• TASK DETAILS: Below are some records. Reproduce them exactly from their first line through the line with "What do the", inclusive.

• THE RECORDS:
= = = = =
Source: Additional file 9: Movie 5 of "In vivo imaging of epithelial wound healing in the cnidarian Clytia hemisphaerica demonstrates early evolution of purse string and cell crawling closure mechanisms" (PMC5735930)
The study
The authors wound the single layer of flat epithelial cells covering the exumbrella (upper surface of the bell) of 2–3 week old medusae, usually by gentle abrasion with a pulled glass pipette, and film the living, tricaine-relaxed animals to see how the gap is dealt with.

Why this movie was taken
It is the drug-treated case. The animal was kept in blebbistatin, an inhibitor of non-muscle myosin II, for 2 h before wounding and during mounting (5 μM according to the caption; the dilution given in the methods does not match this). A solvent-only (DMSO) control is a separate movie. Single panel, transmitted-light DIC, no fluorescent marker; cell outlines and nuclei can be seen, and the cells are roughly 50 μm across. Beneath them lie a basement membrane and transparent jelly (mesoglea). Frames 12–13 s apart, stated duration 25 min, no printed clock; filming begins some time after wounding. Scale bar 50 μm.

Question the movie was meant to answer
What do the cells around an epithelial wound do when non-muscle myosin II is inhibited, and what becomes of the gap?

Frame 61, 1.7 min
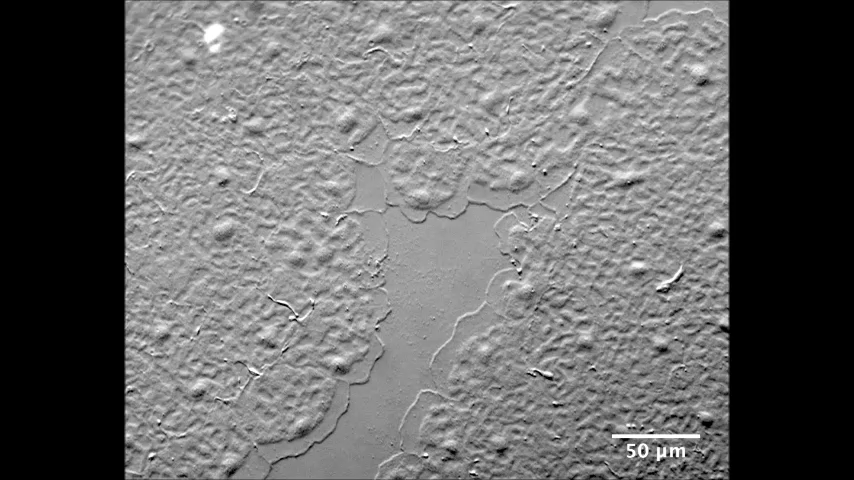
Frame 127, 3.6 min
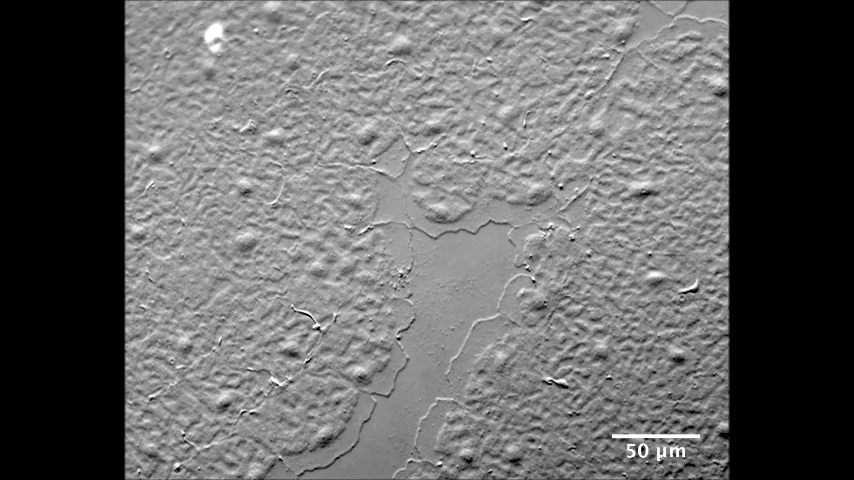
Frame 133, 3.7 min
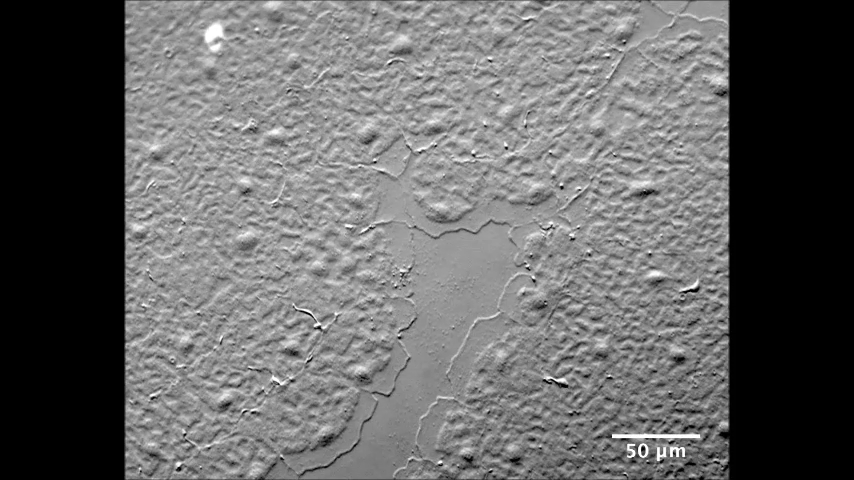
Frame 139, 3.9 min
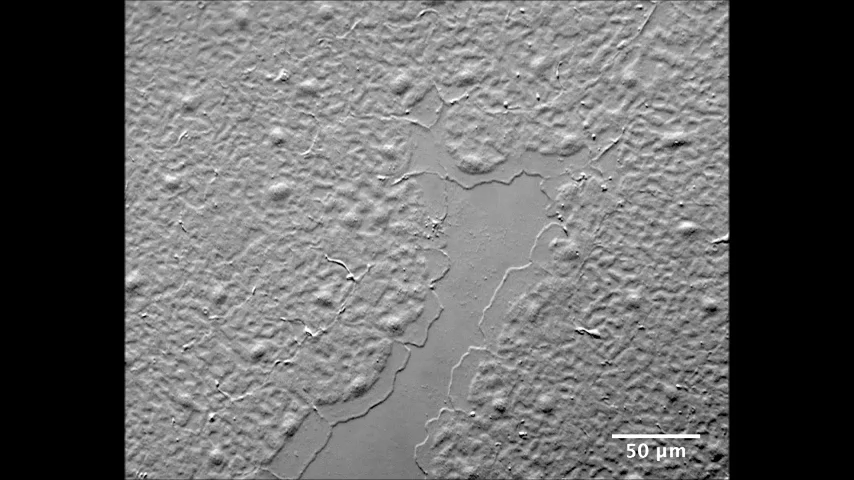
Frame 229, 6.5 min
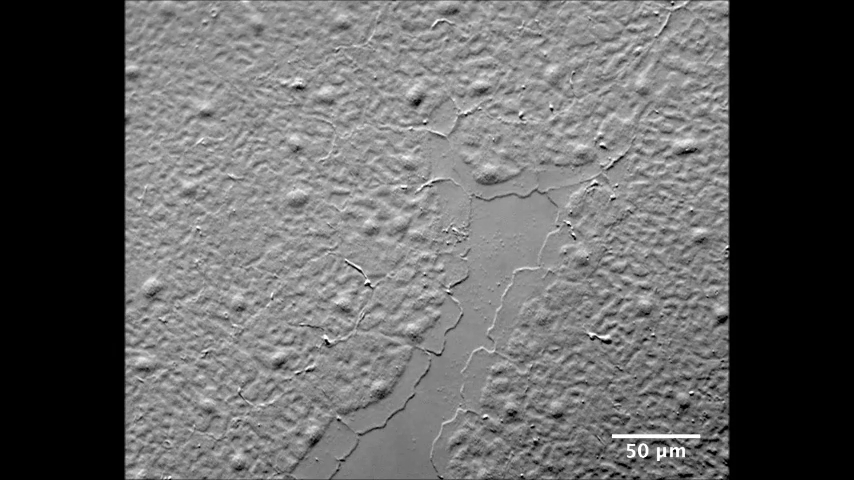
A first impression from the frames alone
A raised, branching ridge with radiating folds forms at the oldest contact despite blebbistatin. Frames: the cleft at this corner closes at about 1.7-3.6 min. It then becomes a thick ridge by about 5 min, lengthens to roughly twice that size by about 11 min, and later carries side branches and a fan of folds. Short parallel folds also appear at the left corner by about 12.8 min. This qualifies the earlier conclusion that tissue is not drawn together in the drug: the middle seam stays flat for 12 min, but the corner seam was already raised at a younger age. Inference: either some contractile force remains, or this relief is passive buckling and shear that needs no myosin II. If it is passive, radiating folds alone are not a safe sign of contraction in the solvent control.

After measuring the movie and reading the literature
A healing seam ridges up despite myosin blocker
In one jellyfish wound kept in a myosin-blocking drug, one of three seams rose into a ridge while its tissue was squeezed across the seam and not shortened along it, so this ridge alone is not good evidence that contraction survived the drug; what pushed the tissue together was not tested.

What made the ridge is not tested here: there is no height, actin or myosin signal, and squeezing alone did not predict ridges, because the middle seam narrowed by 12% and stayed flat. This is one ridge, on one of three seams, in one drug-treated animal.

The ridge itself is real. At the first frame the corner is an open cleft bordered by a free cell edge. Contact comes at 2-3 min. Relief relative to texture is 2.9 until 4.8 min, steps to 4.2 by 5-6 min and stays near 4-5; length doubles from about 20 to 40 µm by 9 min and stops. It beats the 95th percentile of random paths in 14 of 14 frames. Side branches and left-corner folds are present but weak.

The paper says contraction in linear wounds runs parallel to the wound, so I measured strain along and across seams with a tracker that recovers synthetic strains. At the drug ridge tissue lengthens along by about 5% and is squeezed across by 13%, then 8%. The half away from the open gap gives the same (+4/-12% and +8/-9%), so gap closing is not the whole story. Early on, the squeeze exceeds 14 of 14 random patches; later it ranks third of 15.

Among drug-free seams, 2 of 4 shorten along by 13-15% (DMSO; Movie 2). The DMSO feather is mixed (-4%; halves -15% and +5%). One untreated seam, Movie 1, looks like the drug ridge (+4% along, -16% across) and is smooth in Fig. 2.

Several measurements speak against a clean split. The left drug corner shortened along its seam by 6-9%. Some random drug patches shorten as much as control seams. Across strain began before the relief step. One-sided fits show little across strain. A late Movie 2 window shows the drug-like pattern too.

I favour passive folding between converging sheets at about 60%. A later Clytia paper reports no actin cables in blebbistatin, which fits. Residual contraction remains possible, especially at the left corner and given the inconsistent dose; lamella overlap cannot be told from folding.

The first reader saw the ridge, its timing and its doubling correctly, and named this explanation without choosing. Fig. 6 shows the ridge without comment. The useful residue is a caveat: a smooth ridge along a seam is not by itself contraction. The stronger warning, that control puckers may be passive, is not supported, as 2 of 4 drug-free seams shorten along themselves.

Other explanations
1. Residual myosin II contraction (about 20%). For: left-corner along-seam shortening of 5.5-8.7%; side branches; dose unclear (caption 5 µM; Methods 50 µM stock at 1:10,000 = 5 nM). Against: the ridge itself lengthens along its axis, in its closed half too. Contraction directed across the seam is not excluded.
2. Lamella overlap or thickening at the contact, alone or with folding (about 15%). For: opposing lamellae met there; a 2026 paper reports large, often overlapping lamellipodia in blebbistatin. Against: relief steps up minutes after contact. DIC cannot decide.
3. Debris, focus or a ridge already present (under 5%). Debris sits beside the seam; random-path null and texture are steady; at f3 the line is a free edge.
4. Whole-sheet bending or coverslip compression (a few per cent, may contribute). Background strain is not zero: random drug patches range -20 to +8% across.

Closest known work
Nearest opened: PMC5735930 (source). Same movie; contraction reported absent; ridge visible in Fig. 6, undescribed. Left as new: the time course of the ridge and the strain at this one seam.
PMC13329811 (opened, passages): Clytia micro- and small wounds; blebbistatin leaves lamellipodia, often overlapping, but blocks junction foci, actin cables and contraction. No ridge or seam strain in the passages read.
PMC10620158 (opened, passages): Clytia healing and ATP; no blebbistatin seam result in those passages.
Openings of abstracts only, not opened: PMC8896829, PMC9187723, PMC7616085 (Drosophila folding and buckling without, or not only by, local contraction); PMC3053312 (crawling closes wounds without purse strings). General precedent, different tissue.

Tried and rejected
Template tracking through the f495 jump failed and was restarted on the ridge.
Fold orientation by structure tensor failed its positive control: DMSO puckers at percentiles 0.84-0.89, Movie 2 at 0.23-0.69; the drug values (0.09-0.56) are not counted.
First Movie 2 strain runs started at f499 though printed as 427: f499-601 gave -2.0/-1.5% and f499-799 gave +3.4/-8.6%. They miss the early contraction; f397-601 is the main value, chosen after seeing the first runs, so this control is less independent.
Movie 1 one-sided fit on one side had 7 failed steps.
Relief at f3 (92 grey levels) is a free edge and was not used as ridge baseline.

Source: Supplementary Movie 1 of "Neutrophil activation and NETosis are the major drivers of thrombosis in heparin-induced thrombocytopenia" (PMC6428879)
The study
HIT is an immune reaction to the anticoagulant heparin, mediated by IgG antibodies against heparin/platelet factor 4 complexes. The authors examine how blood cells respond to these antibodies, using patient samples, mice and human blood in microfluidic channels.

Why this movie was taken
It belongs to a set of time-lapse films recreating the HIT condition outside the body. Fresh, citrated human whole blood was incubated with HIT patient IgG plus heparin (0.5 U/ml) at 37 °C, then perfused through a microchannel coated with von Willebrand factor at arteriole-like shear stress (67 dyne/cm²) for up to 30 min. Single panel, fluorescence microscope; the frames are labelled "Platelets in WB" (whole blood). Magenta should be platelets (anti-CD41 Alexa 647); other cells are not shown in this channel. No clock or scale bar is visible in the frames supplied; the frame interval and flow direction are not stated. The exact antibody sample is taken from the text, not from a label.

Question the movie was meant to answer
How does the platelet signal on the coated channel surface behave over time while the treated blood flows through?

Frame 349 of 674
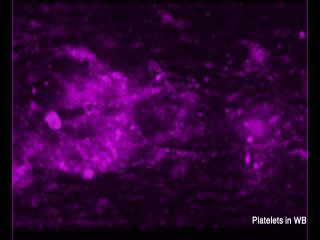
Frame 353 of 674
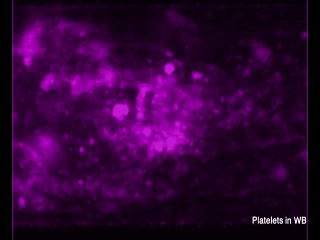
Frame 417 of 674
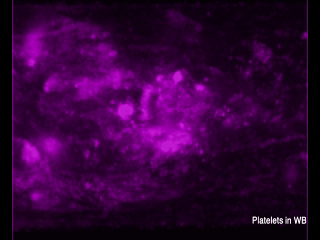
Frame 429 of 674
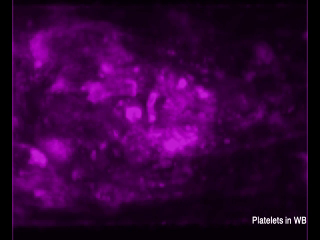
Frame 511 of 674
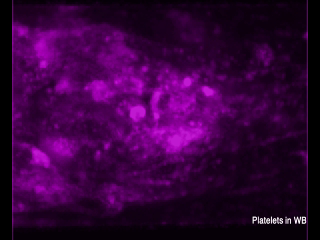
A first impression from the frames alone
Much of the late platelet gain may be deposit sliding in from upstream rather than local recruitment. Seen: the largest increases occur as whole patches at the upstream edge. Hazy patches are present by 353, a wedge brightens and sharpens there by about 404-417, and a folded mass that continues beyond the field is present by 634. Identifiable pieces already in view mostly move downstream, and no obvious wave of single-platelet landing is seen. Inference: the field may show the front of a longer, creeping deposit, so rising coverage would partly measure transport of existing thrombus. This would change how the platelet signal is read as accumulation. Focus changes and recording gaps hide the arrivals themselves.

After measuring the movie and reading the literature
The clot slides downstream while it grows
In this one blood-flow movie the late platelet clot slides downstream as it grows, so part of the late signal is carried in from upstream, but the movie cannot show that this is more than the part added locally.

The tests that would settle this, tiling the channel or switching the platelet label midway, cannot be run on these files, and no normal-IgG flow movie was opened. One measurement also goes against the strong claim: next to the upstream edge (x 32-100), net transport explains only about 9% of the gain in the four creeping late clips.

What is seen is a clot that slides. The movie is spliced, and most brightness steps sit on cuts with changes of focus and exposure; one cut includes a 28-pixel stage shift. Inside uncut clips, 4 of 6 late clips creep right at 4-7 pixels per 100 frames, with 85-99% of bright patches moving that way; two late clips are slow. Across the 511-515 cut, 5 of 6 reliable clot windows move 24-35 pixels while 3 of 3 reliable background windows move 1-2. The larger shift at 349-353, about 66 pixels, rests on weak matches: 5 of 8 windows agree, one passes.

The reader placed the largest gains at the upstream edge. Net gain from 349 to 573 is in fact greatest in the middle third, partly because the core moves there.

Over the wider window, net transport equals 31%, 48%, 69% and 42% of gain in the four creeping clips, 49% summed; only one exceeds half, and it leans on a doubtful term. Three early clips sum to about 1%. Moving material also brightens as it is followed. Following the edge of frame 349 as a material line puts about half the final signal in the zone that entered later. This is an upper bound, since platelets may land there too; and older material did regain coverage between 355 and 521.

The neutrophil movie films one arrival, at 481-487: the upstream mass lunges while the downstream lobe stays nearly still. Creep appears in 13 of 21 tracked clips of Movies 2-4, which may share fields and are not independent.

So import is real and probably a sizeable part of the late gain, but "much of the gain rather than local recruitment" is not shown. What the rest is (capture, thickening or focus) is untested, as is the cause of sliding. The source paper reads coverage as deposition with no movement correction in the parts read; its HIT-versus-normal contrast is not overturned. The nearest paper I opened, PMC9441824, uses the same assay and returned no mention of sliding.

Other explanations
1. Stage drift or re-framing. For: a real 28 px shift at 257-263. Against: passing substrate windows are static within 3 px at 349-353 and 511-515 (6 of 6) while deposit moves at 511-515. 0.04 for the late motion.

2. Focus, exposure or splicing makes the patches. For: steps coincide with cuts; 353 is blurred. Against: in-clip creep survives. 0.05 for the motion; a likely contributor to the size of the gain.

3. Local recruitment or thickening is the larger source. For: 51% of gain in the four creeping clips, 91% near the upstream edge, and nearly all early gain is not net transport; moving material brightens. Against: focus change could give the same residue, and the gaps, where the largest shifts happen, are outside the budget. 0.5.

4. Pre-formed aggregates land at the upstream edge (blood was incubated 1.5 h with antibody and heparin). For: arrivals are patchy. Against: the visible deposit runs on to the edge. Needs a wider field; 0.25 for a substantial share of patches.

5. Stretching or compaction alone. For: velocity varies across the deposit. Against: shifts are large and do not reverse. 0.1.

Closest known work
Nearest opened: PMC9441824 (VITT antibodies, by keyword). Same: VWF channel, similar stains, area coverage. Differs: no passage on sliding, translocation, detachment or upstream transport was returned. Left as new: a measured creep and a rough import budget for one HIT thrombus movie.

Not opened (search listing only): PMC4788635, single platelets translocate on VWF A1; PMC12687593, simulated VWF-platelet aggregates that grow and lift off; PMC8745592, thrombus stability on collagen or plaque; PMC6828708, neutrophils shaping flow for platelet aggregation.

From memory, a lead only: downstream movement of thrombus material is generally known. Eight searches found no import-versus-capture budget for HIT thrombi; that is a limited search.

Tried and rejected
Whole-window phase correlation gave almost zero shift; caption, borders and static substrate probably dominate it. Local block matching recovered the creep seen in the kymograph.
Apparent upstream motion at 257-263 was traced to a stage shift.
Aligning platelet clips with neutrophil and DNA clips to fill the gaps failed: platelet-neutrophil r 0.32-0.70 and platelet-DNA 0.33-0.78, against 0.47-0.69 for a flipped platelet-neutrophil null. A shared field is not established.
Single-platelet landings were not counted: resolution, blur and compression prevent it.
Signal steps across cuts were not used to split import from capture.
The first draft said coverage of the older material does not rise; it does rise from 355 to 521, so that was withdrawn.
= = = = =
• ANSWER BELOW:
Source: Additional file 9: Movie 5 of "In vivo imaging of epithelial wound healing in the cnidarian Clytia hemisphaerica demonstrates early evolution of purse string and cell crawling closure mechanisms" (PMC5735930)
The study
The authors wound the single layer of flat epithelial cells covering the exumbrella (upper surface of the bell) of 2–3 week old medusae, usually by gentle abrasion with a pulled glass pipette, and film the living, tricaine-relaxed animals to see how the gap is dealt with.

Why this movie was taken
It is the drug-treated case. The animal was kept in blebbistatin, an inhibitor of non-muscle myosin II, for 2 h before wounding and during mounting (5 μM according to the caption; the dilution given in the methods does not match this). A solvent-only (DMSO) control is a separate movie. Single panel, transmitted-light DIC, no fluorescent marker; cell outlines and nuclei can be seen, and the cells are roughly 50 μm across. Beneath them lie a basement membrane and transparent jelly (mesoglea). Frames 12–13 s apart, stated duration 25 min, no printed clock; filming begins some time after wounding. Scale bar 50 μm.

Question the movie was meant to answer
What do the cells around an epithelial wound do when non-muscle myosin II is inhibited, and what becomes of the gap?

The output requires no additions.